Photo by Salwan Georges/The Washington Post via Getty Images

Life

Baltimore Removed All Of Its Confederate Statues Overnight

Other cities should do the same

by Sarah Beauchamp

Last night, Baltimore crews worked to remove all of the city's Confederate monuments. They took down four statues in total, including a statue of Robert E. Lee and Thomas "Stonewall" Jackson.

After the violent white supremacist rally in Charlottesville, Virginia, over the weekend that left one counter protester, Heather Heyer, dead, Baltimore City Council passed a resolution on Monday night calling for the immediate deconstruction of these monuments, CBS reports. The Charlottesville rally began with white nationalists protesting the removal of a statue of Robert E. Lee. 
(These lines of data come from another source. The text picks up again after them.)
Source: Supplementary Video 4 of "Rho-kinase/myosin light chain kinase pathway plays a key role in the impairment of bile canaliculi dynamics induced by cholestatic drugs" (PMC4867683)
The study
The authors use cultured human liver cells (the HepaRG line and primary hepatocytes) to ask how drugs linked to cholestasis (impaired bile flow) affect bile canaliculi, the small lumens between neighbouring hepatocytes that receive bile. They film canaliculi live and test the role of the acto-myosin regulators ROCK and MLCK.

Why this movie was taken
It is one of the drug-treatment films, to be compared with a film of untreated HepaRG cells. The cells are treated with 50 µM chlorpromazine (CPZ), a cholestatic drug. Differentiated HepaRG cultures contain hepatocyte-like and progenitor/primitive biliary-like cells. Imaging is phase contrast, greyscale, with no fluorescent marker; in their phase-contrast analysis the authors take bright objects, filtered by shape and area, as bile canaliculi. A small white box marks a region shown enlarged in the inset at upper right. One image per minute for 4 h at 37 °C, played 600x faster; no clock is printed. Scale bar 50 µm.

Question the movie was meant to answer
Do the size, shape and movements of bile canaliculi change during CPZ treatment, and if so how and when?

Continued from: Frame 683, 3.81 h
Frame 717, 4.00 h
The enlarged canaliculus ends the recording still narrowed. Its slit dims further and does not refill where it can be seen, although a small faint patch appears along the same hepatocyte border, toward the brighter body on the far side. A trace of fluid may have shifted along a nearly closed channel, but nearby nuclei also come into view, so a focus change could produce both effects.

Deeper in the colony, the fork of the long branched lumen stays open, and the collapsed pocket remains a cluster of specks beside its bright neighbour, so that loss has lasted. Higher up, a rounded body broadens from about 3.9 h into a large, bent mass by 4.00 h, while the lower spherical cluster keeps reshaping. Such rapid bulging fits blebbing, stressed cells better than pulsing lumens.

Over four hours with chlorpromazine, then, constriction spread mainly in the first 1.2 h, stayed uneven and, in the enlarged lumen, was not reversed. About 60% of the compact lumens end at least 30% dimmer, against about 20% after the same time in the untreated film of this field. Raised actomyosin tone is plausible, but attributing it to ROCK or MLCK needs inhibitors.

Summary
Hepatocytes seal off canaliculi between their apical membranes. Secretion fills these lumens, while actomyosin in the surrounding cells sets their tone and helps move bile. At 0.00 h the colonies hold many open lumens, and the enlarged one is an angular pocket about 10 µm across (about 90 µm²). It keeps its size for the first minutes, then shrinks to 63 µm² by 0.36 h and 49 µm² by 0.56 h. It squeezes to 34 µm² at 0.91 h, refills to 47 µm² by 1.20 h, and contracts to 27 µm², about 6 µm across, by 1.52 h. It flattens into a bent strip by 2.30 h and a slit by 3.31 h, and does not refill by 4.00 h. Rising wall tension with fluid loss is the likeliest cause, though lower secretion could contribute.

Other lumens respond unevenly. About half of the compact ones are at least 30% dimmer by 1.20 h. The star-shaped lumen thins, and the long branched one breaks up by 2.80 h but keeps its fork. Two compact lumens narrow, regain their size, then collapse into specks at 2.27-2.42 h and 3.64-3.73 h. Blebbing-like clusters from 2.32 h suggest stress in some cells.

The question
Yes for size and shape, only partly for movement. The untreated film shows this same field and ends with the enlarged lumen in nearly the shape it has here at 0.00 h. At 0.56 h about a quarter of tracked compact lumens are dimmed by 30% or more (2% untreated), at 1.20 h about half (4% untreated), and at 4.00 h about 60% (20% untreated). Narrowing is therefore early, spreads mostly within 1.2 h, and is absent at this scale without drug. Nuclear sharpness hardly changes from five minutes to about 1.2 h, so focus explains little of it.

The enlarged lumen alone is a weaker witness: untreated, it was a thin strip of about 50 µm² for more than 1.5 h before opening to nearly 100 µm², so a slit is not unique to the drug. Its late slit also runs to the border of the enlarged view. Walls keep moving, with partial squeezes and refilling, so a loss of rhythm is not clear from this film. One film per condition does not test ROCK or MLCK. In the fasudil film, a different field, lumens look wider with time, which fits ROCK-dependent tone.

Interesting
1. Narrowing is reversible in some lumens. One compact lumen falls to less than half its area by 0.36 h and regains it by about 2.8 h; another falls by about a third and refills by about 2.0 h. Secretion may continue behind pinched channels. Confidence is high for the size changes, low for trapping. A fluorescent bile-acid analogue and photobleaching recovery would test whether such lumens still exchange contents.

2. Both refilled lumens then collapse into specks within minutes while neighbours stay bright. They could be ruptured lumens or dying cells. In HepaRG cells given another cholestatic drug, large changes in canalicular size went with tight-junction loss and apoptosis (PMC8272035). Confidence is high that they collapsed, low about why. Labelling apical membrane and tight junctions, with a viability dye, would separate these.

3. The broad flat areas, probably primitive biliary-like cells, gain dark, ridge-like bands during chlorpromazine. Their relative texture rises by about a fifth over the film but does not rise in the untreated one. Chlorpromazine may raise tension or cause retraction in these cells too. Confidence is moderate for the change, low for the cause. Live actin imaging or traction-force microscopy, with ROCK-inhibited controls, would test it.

Yesterday, Donald Trump defended the neo-Nazis in Charlottesville, calling many of them "fine people" and claimed they were protecting history by wanting to preserve the monument. “This week, it is Robert E. Lee and this week, Stonewall Jackson. Is it George Washington next?" he said. "You have to ask yourself, where does it stop?” Trump claimed that removing the statues was "changing history" and "culture." 

Only, Lee and Jackson were leaders of the United States' secessionist movement who wanted to preserve the institution of slavery, while Washington (who did hold people in slavery) was one our nation's founders and its first president. 

All other cities should follow Baltimore's lead. As Don Lemon pointed out on CNN, a black person visiting a monument or park named after Confederate leaders is the same thing as Jewish people in Germany attending Hitler High School. "Can you imagine having to go to a school that has the name of your oppressor on it?" Lemon

. "That would be completely offensive to you on the deepest level, and that's how people of color feel in this country when we have to deal with figures like Robert E. Lee, like Confederate flags. It's no different from flying a swastika."